As the Chancellor described in an opinion column published in Monday’s Daily News, the University is taking the following additional steps to protect and sustain undocumented students:
- • If SCOTUS rules that the Trump administration can legally terminate DACA, advocates expect that those with DACA status would continue to be protected until their authorization expires. CUNY is therefore advising students to renew their DACA status now. CUNY Citizenship Now!, the nation’s largest university legal assistance program, can provide free assistance with DACA status renewals. To cover the renewal fees, CUNY has secured $25,000 from an anonymous donor.
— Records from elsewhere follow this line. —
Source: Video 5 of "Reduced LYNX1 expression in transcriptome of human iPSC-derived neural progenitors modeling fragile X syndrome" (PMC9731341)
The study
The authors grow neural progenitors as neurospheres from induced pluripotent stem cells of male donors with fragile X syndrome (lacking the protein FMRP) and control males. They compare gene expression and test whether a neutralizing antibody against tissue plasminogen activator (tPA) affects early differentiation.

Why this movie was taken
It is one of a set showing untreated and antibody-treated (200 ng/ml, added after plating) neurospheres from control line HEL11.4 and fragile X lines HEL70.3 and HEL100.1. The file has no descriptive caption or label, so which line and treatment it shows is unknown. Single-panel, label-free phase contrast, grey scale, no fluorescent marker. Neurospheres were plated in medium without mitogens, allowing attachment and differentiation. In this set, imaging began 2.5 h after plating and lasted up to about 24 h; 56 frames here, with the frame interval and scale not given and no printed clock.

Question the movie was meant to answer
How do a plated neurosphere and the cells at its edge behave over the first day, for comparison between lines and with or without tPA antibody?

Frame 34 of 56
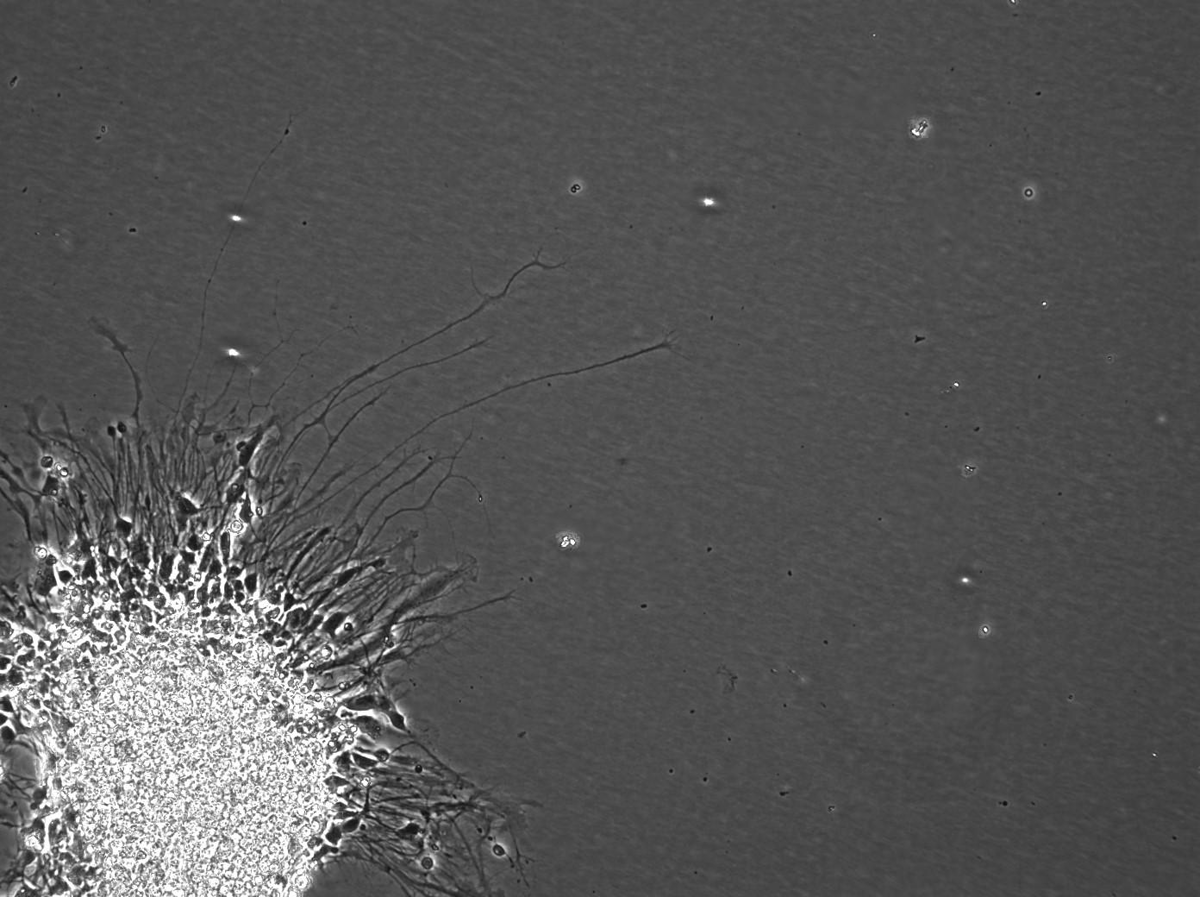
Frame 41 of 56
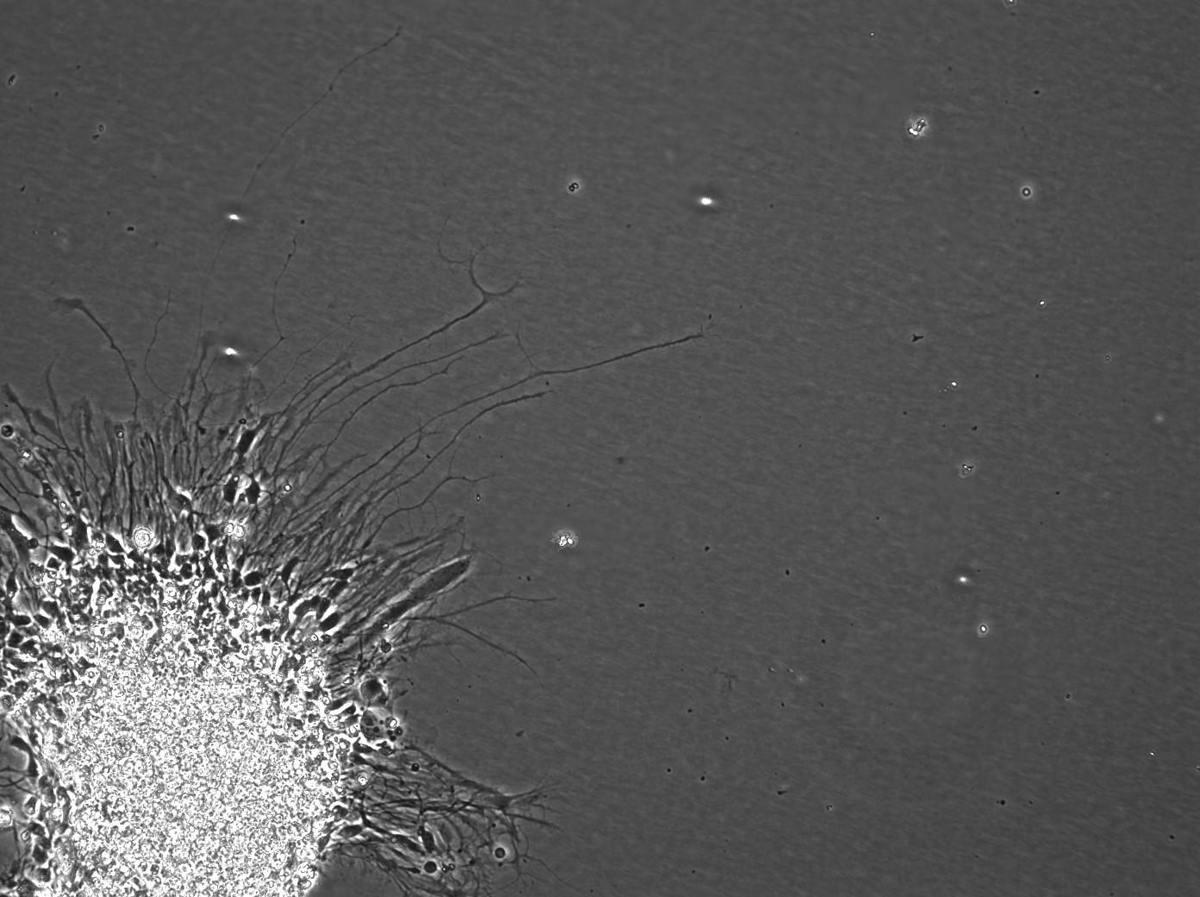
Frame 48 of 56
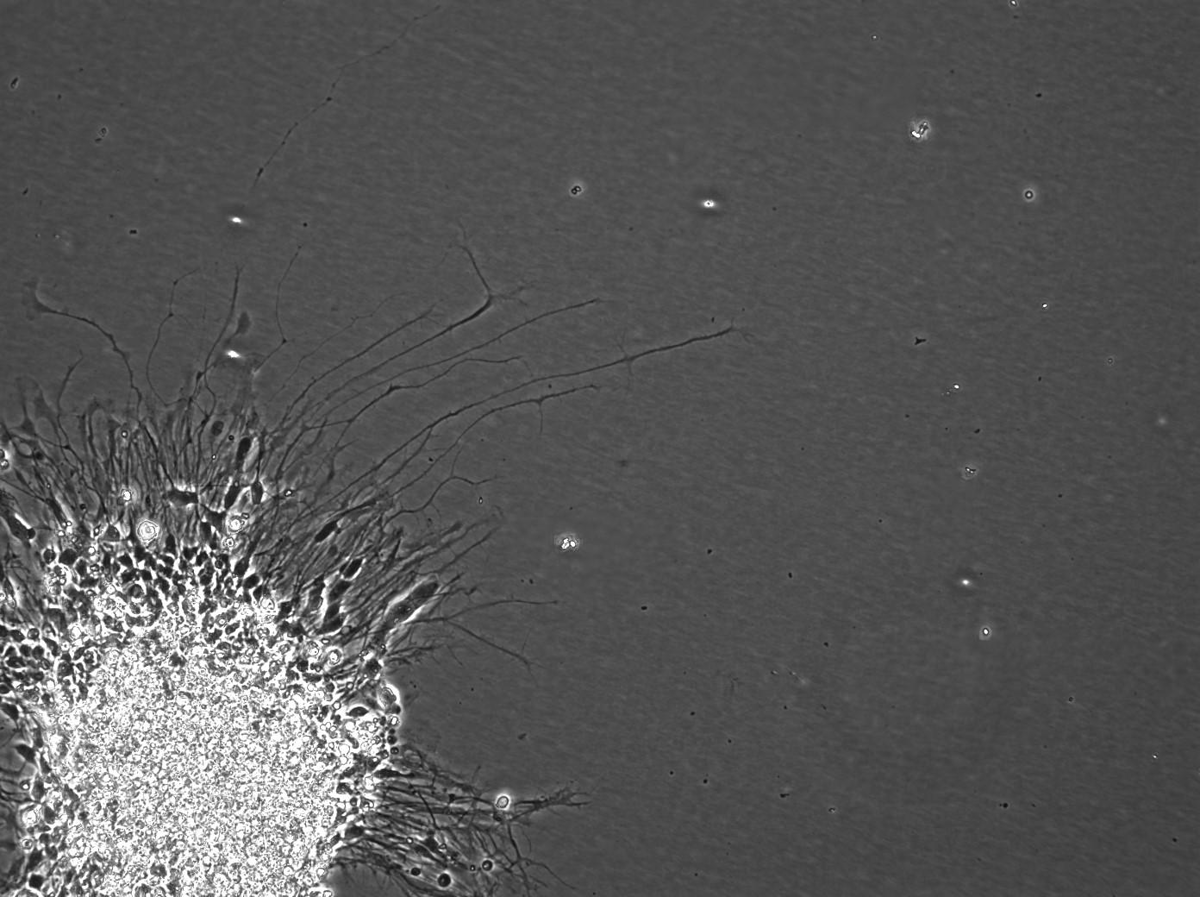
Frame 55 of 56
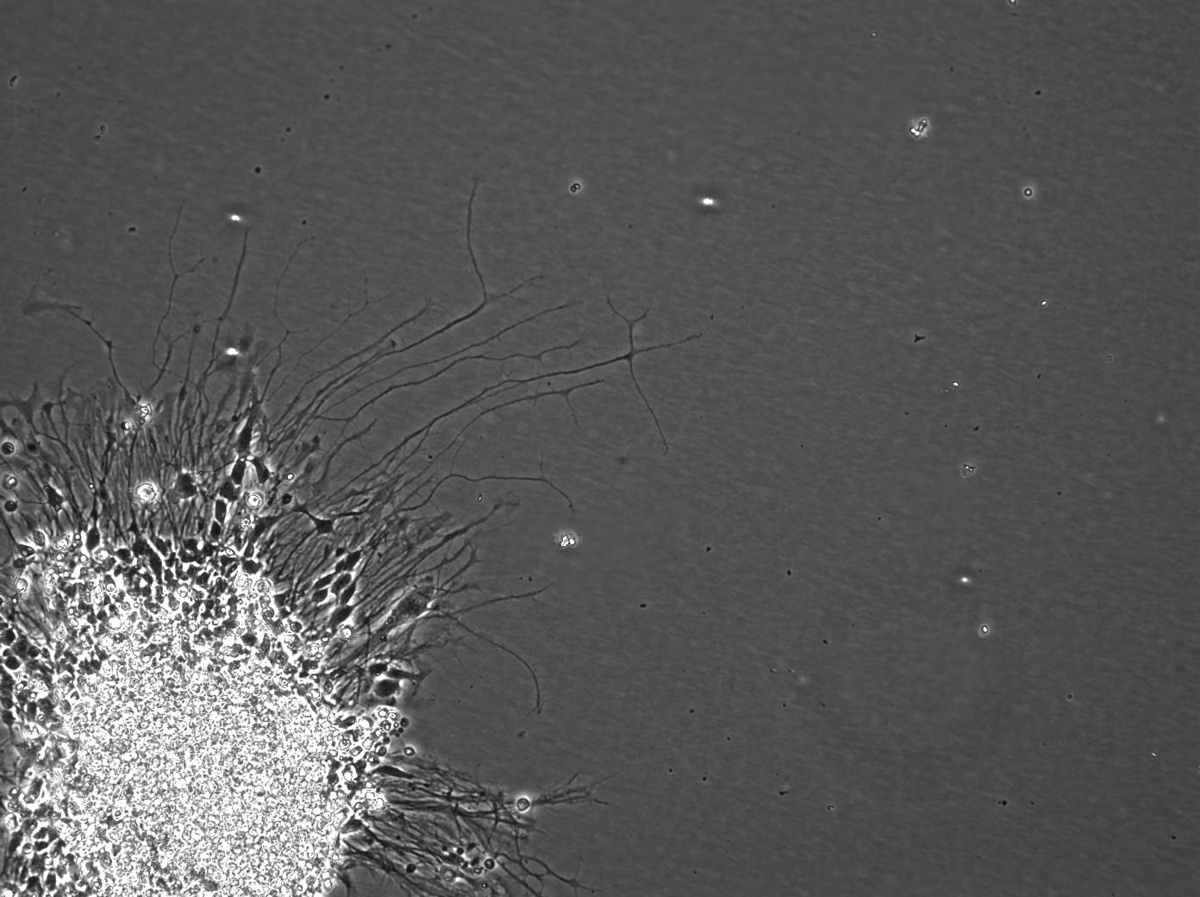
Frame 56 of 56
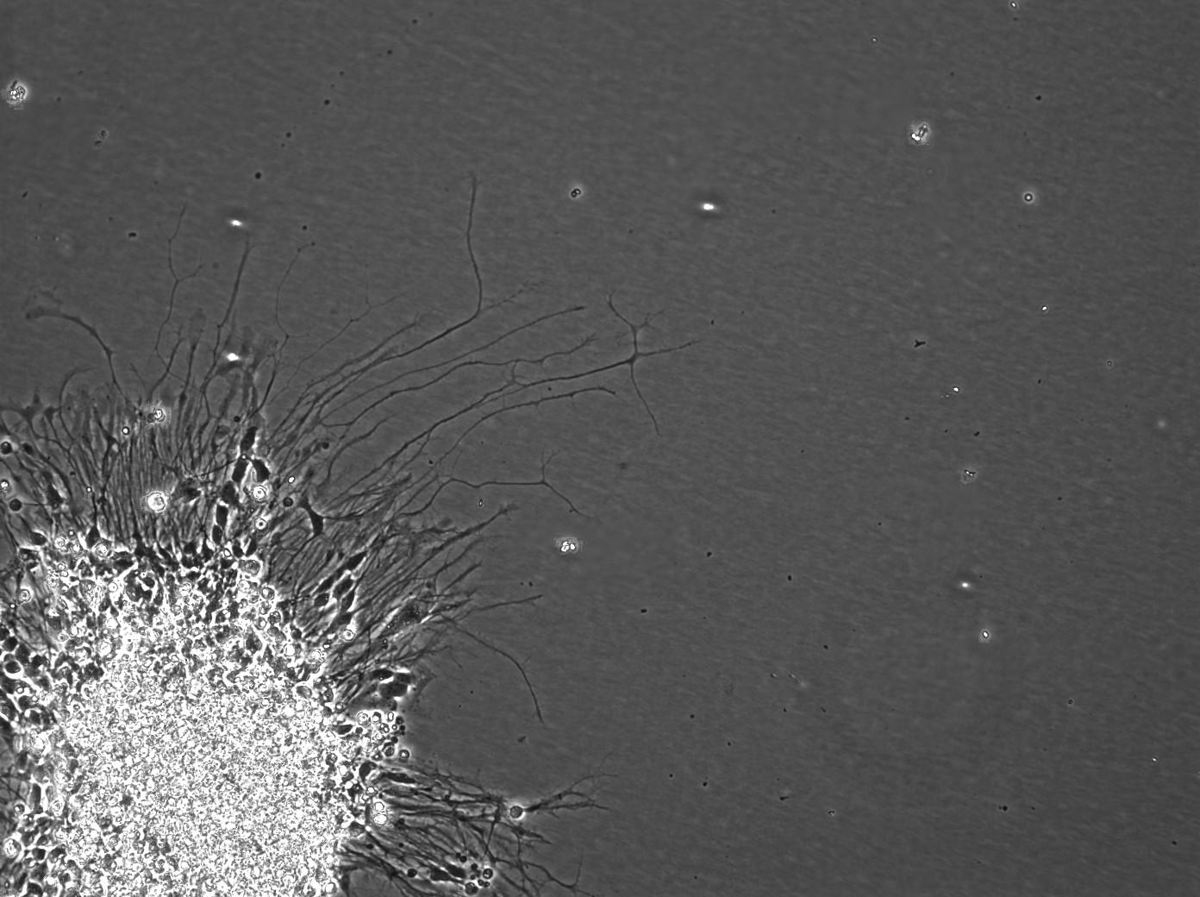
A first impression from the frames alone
A leading process changes from tip advance to steep side branches growing both ways from nearly one place. Seen: after long, nearly straight advance, twigs appear on the shaft around frame 49. By frame 51 they form a cross, with branches steeply angled to the shaft on opposite sides, while the distal tip withdraws; one branch later shortens. Known: paused growth cones can leave sites of later interstitial branching. Inference: a local patch of microtubule and actin reorganisation, or a substrate contact there, may launch both branches. The order of stall and branching is unresolved.

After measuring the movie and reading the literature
Neurite sprouts opposite side branches, then shortens
One long thin process growing from a cluster of human neural progenitors put out two side branches in opposite directions from one spot well behind its tip, and over the next frames the old tip shrank back while the new branches grew.

In one process of this movie, two branches grew out in opposite directions from one point on the shaft, and the old tip then shortened. The two-sided form was found in 1 process across six movies, in the regions inspected. What caused it could not be tested: there are no cytoskeletal markers, no view of the coating and the frames are far apart.

After alignment on static debris, the third long process extends until frames 46-49, when its tip sits at about 350-369 px along the traced shaft. At frame 48 fine filopodia are visible on both sides about 130 px behind the tip. The lower side rises above baseline numerically at frame 48, the upper only at frame 51. In the three frames where both are strong (51-53), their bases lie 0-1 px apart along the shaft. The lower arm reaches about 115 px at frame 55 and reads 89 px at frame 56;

- • Chancellor Matos Rodríguez has directed CUNY college presidents to appoint two Immigrant Student Success liaisons per campus, to ensure the needs of undocumented students are being met and they know the full range of services that are available to them.
- • Undocumented students will continue to be eligible to receive financial aid from the state under the New York State José Peralta DREAM Act. The groundbreaking law, enacted last year by Gov. Andrew Cuomo and the state Legislature, was named for the late New York state senator and Queens College alumnus.
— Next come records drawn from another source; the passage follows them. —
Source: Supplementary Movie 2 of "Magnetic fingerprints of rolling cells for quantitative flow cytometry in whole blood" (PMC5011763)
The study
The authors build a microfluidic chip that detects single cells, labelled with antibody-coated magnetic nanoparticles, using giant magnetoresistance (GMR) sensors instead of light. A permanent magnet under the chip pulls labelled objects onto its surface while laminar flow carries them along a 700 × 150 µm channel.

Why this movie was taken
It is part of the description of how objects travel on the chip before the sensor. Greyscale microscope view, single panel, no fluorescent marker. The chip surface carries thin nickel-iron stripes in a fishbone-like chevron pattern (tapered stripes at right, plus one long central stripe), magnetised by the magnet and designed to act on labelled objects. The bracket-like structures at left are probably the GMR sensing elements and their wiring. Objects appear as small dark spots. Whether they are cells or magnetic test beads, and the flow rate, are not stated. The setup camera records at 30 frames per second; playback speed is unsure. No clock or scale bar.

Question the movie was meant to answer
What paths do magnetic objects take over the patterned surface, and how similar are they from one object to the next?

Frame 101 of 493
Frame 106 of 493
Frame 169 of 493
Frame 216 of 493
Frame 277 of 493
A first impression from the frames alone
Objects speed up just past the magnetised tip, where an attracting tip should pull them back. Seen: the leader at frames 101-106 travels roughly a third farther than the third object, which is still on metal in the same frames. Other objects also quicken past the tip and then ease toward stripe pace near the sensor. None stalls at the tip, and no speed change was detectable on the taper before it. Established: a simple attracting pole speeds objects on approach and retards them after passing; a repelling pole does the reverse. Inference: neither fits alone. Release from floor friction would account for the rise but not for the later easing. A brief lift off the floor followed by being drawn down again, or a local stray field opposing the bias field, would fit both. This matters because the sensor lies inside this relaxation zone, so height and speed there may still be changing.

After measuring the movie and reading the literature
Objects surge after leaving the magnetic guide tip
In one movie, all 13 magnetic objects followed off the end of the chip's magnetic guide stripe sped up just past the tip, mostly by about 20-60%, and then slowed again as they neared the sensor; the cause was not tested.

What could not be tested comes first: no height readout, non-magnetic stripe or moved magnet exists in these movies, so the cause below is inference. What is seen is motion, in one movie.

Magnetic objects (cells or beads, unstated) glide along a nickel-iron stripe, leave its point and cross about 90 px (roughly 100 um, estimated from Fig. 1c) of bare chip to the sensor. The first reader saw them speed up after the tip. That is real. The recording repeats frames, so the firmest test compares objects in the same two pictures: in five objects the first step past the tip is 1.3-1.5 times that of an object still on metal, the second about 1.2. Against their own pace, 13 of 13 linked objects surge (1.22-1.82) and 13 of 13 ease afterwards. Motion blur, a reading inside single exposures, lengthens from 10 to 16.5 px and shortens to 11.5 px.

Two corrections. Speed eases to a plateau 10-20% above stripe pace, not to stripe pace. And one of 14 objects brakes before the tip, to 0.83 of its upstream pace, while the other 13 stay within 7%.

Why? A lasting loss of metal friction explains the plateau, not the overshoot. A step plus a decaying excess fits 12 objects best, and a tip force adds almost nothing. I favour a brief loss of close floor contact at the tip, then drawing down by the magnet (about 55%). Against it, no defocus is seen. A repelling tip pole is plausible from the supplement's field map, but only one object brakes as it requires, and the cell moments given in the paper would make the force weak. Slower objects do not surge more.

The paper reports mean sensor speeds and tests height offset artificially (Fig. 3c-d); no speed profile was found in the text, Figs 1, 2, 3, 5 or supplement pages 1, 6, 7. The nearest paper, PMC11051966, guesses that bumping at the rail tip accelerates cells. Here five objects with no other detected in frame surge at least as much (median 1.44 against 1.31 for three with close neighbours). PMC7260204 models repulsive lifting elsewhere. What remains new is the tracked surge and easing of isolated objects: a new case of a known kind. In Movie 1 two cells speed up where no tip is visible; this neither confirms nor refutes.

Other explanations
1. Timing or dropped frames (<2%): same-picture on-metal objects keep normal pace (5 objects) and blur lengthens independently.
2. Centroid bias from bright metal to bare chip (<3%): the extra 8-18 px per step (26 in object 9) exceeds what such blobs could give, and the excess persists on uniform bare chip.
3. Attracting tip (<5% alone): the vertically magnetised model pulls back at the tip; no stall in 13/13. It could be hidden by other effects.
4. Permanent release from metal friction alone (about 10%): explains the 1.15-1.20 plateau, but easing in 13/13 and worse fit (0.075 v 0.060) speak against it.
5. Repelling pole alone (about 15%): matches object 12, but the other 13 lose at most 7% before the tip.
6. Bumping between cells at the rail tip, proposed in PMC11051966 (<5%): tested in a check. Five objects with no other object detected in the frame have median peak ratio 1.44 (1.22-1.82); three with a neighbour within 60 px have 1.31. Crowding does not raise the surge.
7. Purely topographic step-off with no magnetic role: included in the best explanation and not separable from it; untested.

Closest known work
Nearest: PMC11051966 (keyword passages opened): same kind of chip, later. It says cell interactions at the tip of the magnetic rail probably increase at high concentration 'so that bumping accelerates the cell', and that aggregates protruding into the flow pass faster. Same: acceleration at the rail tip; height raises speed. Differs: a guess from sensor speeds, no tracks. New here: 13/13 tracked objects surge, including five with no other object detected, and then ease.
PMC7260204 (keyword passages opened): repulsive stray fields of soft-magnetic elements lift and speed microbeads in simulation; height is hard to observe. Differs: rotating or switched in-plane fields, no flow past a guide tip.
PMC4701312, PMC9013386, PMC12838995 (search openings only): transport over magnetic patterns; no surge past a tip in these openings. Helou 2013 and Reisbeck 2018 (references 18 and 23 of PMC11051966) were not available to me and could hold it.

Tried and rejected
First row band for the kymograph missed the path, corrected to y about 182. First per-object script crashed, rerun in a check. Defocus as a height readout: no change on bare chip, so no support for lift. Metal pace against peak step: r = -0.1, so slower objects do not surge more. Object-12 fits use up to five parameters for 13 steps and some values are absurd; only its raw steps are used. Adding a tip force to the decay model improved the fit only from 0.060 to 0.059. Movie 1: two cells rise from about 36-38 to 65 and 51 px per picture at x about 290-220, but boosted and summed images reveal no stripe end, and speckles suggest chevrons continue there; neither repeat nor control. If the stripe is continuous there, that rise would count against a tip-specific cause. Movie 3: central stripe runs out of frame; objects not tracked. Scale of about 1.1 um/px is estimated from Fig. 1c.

CUNY is also well represented in the U.S. Supreme Court’s upcoming decision on the legality of DACA, with five current and former students serving as co-plaintiffs in the consolidated cases that are before the court.
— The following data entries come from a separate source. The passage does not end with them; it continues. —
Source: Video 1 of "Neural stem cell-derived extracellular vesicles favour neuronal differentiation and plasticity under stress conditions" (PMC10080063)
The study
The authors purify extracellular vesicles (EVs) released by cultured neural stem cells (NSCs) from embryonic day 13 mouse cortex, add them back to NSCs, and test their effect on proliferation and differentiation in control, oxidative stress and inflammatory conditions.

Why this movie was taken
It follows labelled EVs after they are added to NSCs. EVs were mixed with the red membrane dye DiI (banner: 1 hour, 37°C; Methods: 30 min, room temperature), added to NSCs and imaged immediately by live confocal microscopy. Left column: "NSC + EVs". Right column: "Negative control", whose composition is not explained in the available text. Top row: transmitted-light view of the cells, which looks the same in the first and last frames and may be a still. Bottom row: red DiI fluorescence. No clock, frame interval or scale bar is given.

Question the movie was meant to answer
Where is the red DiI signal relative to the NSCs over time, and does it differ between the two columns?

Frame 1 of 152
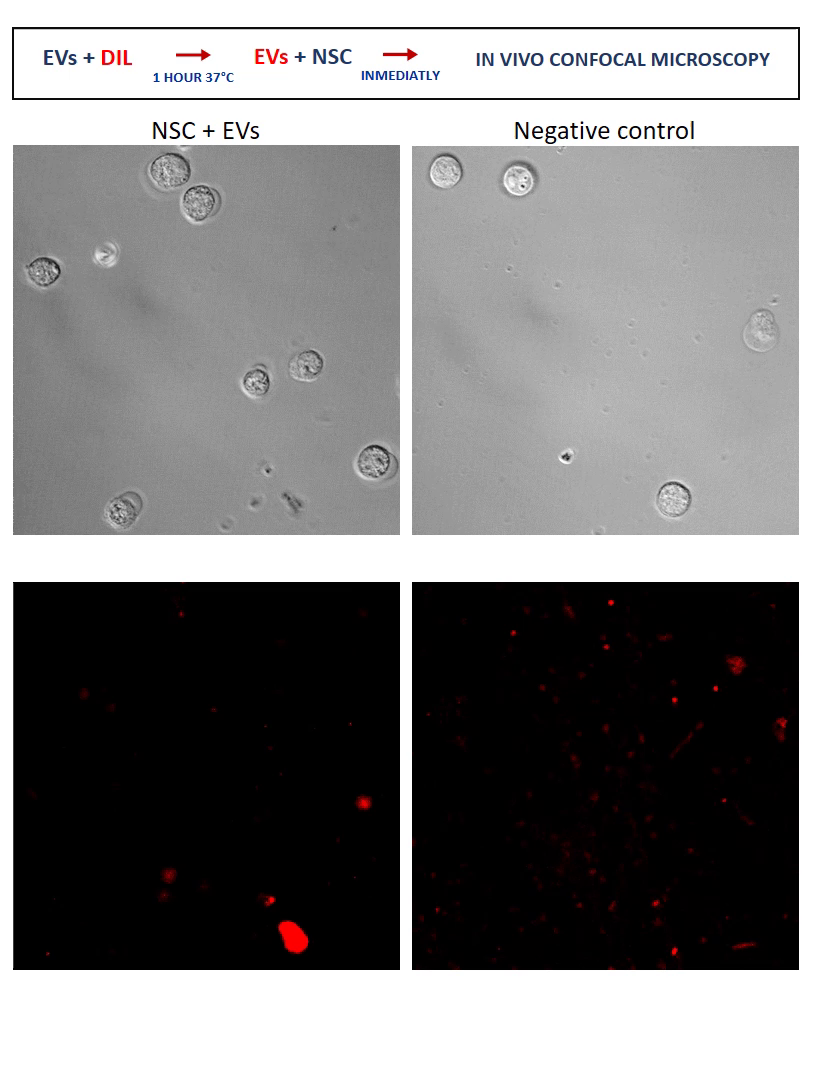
Neural stem cells from embryonic cortex release extracellular vesicles, membrane-bound packets of protein and RNA typically tens to hundreds of nanometres across. In other cells, such vesicles bind the surface and then signal from there, fuse, or enter by endocytosis. Here they carry DiI, a lipophilic dye that fluoresces strongly once inserted in membrane, so the experiment asks whether labelled membrane accumulates on or in the NSCs. DiI reports lipid rather than vesicle identity: it also forms aggregates and can transfer to other membranes.

At the start, the NSCs are mostly isolated, rounded cells, as expected of dissociated cells not yet spread, and they are essentially unlabelled. If the transmitted and fluorescence views are aligned, most cell positions in the EV column are dark, with only a point of DiI near the upper pair. The brightest, saturated signal instead coincides with irregular debris, probably dye-loaded membrane fragments or aggregate. Other patches lie in cell-free medium and are too large to be single vesicles.

The negative control contains even more DiI specks, scattered mostly between cells, with a few at cell edges. It is therefore not dye-free; free-dye aggregates are one possibility. DiI particles alone cannot yet be equated with EVs, and uptake is not evident.

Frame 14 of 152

Two-time CUNY graduate Antonio Alarcón, along with current CUNY School of Law student Carlos Vargas, Hunter College graduate Carolina Fung Feng and two other former CUNY students, are co-plaintiffs. Their futures – along with those of nearly 700,000 other DACA participants nationwide – hang in the balance.
Alarcón, who graduated from LaGuardia Community College in 2015 and Queens College in 2019, will deliver the keynote address at LaGuardia’s virtual commencement celebration on June 16.
After moving from Mexico to New York with his family when he was 10, Alarcón thrived in city public schools. He later found a home at CUNY, which has long offered a welcoming and supportive environment for undocumented students.
“I want to talk about hope,” Alarcón says of his remarks, “so that students know they have to fight for what they believe in.”
• • • •
The City University of New York is the nation’s largest urban public university, a transformative engine of social mobility that is a critical component of the lifeblood of New York City. Founded in 1847 as the nation’s first free public institution of higher education, CUNY today has seven community colleges, 11 senior colleges and seven graduate or professional institutions spread across New York City’s five boroughs, serving 500,000 students of all ages and awarding 55,000 degrees each year. CUNY’s mix of quality and affordability propels almost six times as many low-income students into the middle class and beyond as all the Ivy League colleges combined. More than 80 percent of the University’s graduates stay in New York, contributing to all aspects of the city’s economic, civic and cultural life and diversifying the city’s workforce in every sector. CUNY’s graduates and faculty have received many prestigious honors, including 13 Nobel Prizes and 26 MacArthur “Genius” Grants. The University’s historic mission continues to this day: provide a first-rate public education to all students, regardless of means or background.